Sternberg’s illustration is memorable: an analytical student can compare different business plans, a creative student can develop a new one, and a practical student can make a plan actually succeed. Most people lead with one of these profiles while being adequate in the others. Traditional schooling and testing heavily reward analytical intelligence, which is why some clearly capable people never score well on formal assessments.
Can You Become More Intelligent?
The idea that believing in your own capacity to grow (a “growth mindset”) can boost intelligence has become enormously popular. The actual evidence is far more restrained. The strongest studies, those with large sample sizes and high data quality, find effect sizes that are essentially zero, ranging from a Cohen’s d of -0.01 to +0.065. A large randomized trial of over 6,500 students in Norway found an effect size of just 0.025 on math course enrollment and passing rates. Believing you can improve is not harmful, but it doesn’t appear to meaningfully raise cognitive ability on its own.
What does make a measurable difference is sustained intellectual engagement over time. Learning a new skill, reading widely, solving complex problems, and working in cognitively demanding jobs all help maintain and build crystallized intelligence. For fluid intelligence, the picture is less encouraging: while aerobic exercise and good sleep support healthy brain function, no intervention has been shown to dramatically raise fluid intelligence beyond its genetic ceiling. The practical upside is that crystallized intelligence, the type most useful in daily life and careers, is highly responsive to effort and experience at any age.
IQ Scores in Context
Most intelligence tests use a scoring system where the average is 100 and the standard deviation is 15 points. About 68% of the population falls between 85 and 115. This bell curve is useful for identifying extremes (learning disabilities on one end, giftedness on the other) but tells you less about the middle. Two people with identical IQ scores can have wildly different cognitive profiles, one excelling in verbal reasoning while the other dominates spatial tasks.

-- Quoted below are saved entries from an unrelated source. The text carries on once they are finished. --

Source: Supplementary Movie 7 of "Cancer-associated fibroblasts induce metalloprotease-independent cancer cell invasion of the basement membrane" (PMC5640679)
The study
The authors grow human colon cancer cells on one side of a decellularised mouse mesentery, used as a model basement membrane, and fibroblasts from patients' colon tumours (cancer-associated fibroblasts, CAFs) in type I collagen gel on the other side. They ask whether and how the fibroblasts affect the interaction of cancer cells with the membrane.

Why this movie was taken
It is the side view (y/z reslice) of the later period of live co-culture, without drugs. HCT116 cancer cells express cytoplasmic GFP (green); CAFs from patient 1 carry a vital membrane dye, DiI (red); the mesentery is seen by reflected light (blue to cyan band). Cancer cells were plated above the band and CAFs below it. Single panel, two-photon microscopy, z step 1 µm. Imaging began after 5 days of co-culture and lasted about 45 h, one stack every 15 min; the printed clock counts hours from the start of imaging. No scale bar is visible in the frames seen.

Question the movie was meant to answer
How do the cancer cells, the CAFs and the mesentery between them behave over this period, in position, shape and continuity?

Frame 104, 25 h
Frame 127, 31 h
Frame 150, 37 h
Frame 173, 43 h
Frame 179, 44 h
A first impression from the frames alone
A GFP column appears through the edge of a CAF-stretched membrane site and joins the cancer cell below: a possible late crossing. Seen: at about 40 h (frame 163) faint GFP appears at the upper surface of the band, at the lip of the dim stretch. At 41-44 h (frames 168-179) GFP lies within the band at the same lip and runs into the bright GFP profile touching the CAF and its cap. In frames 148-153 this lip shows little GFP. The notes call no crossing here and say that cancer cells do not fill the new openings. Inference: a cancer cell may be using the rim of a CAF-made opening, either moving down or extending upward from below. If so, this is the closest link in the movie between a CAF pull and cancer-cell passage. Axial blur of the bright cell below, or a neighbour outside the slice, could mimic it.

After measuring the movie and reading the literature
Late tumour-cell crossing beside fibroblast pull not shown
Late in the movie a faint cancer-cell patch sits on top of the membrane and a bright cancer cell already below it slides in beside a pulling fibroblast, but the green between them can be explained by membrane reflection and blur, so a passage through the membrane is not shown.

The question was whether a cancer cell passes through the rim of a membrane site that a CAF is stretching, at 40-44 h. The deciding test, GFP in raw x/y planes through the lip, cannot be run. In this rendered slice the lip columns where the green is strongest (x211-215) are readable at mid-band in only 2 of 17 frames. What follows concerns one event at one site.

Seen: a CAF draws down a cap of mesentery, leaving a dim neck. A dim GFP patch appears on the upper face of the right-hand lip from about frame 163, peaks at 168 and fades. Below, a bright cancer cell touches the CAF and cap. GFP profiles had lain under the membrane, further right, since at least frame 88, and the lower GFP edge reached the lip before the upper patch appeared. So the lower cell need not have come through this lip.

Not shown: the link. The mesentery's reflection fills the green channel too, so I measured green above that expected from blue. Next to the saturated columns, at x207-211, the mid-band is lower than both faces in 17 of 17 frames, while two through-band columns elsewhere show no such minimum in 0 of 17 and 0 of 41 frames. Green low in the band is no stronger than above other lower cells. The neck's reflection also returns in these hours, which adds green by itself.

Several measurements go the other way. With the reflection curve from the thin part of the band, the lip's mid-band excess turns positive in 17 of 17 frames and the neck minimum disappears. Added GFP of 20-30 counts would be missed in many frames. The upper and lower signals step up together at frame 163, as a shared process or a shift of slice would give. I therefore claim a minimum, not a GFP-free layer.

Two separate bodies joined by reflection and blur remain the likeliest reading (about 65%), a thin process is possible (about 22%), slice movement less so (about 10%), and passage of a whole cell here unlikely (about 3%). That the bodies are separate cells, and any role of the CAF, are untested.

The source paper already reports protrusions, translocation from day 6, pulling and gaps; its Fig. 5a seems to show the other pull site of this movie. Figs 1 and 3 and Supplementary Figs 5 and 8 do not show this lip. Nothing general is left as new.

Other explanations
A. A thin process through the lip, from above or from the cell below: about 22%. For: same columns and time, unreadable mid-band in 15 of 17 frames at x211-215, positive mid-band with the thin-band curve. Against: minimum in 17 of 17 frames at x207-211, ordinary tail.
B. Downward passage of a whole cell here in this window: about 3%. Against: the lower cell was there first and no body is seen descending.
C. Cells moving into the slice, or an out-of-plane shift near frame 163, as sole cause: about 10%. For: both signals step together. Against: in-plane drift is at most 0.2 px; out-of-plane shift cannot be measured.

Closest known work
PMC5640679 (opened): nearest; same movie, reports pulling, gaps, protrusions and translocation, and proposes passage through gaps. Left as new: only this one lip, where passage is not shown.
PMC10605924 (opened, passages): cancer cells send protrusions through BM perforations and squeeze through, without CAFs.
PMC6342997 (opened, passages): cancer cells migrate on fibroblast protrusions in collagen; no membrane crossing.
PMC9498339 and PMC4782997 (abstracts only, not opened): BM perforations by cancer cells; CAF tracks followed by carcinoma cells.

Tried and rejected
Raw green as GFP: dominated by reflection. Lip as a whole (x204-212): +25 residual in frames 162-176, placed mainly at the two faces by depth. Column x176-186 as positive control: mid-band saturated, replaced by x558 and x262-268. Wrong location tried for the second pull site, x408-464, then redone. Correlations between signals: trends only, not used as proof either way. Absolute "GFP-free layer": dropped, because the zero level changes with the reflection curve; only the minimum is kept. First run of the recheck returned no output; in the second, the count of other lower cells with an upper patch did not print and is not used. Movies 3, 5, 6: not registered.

It’s also worth noting that the long-documented trend of rising IQ scores across generations, known as the Flynn effect, may not reflect genuine increases in underlying intelligence. A 2025 analysis of Norwegian military data spanning seven decades found that observed score increases were driven mainly by improvements on one specific subtest (figure matrices) rather than a general rise in mental ability. The subsequent decline in scores, often called the “reverse Flynn effect,” was similarly driven by drops in word comprehension and numerical reasoning, not a broad cognitive decline. Educational reforms and cultural shifts in how people engage with certain types of problems likely explain both trends better than any real change in human brainpower.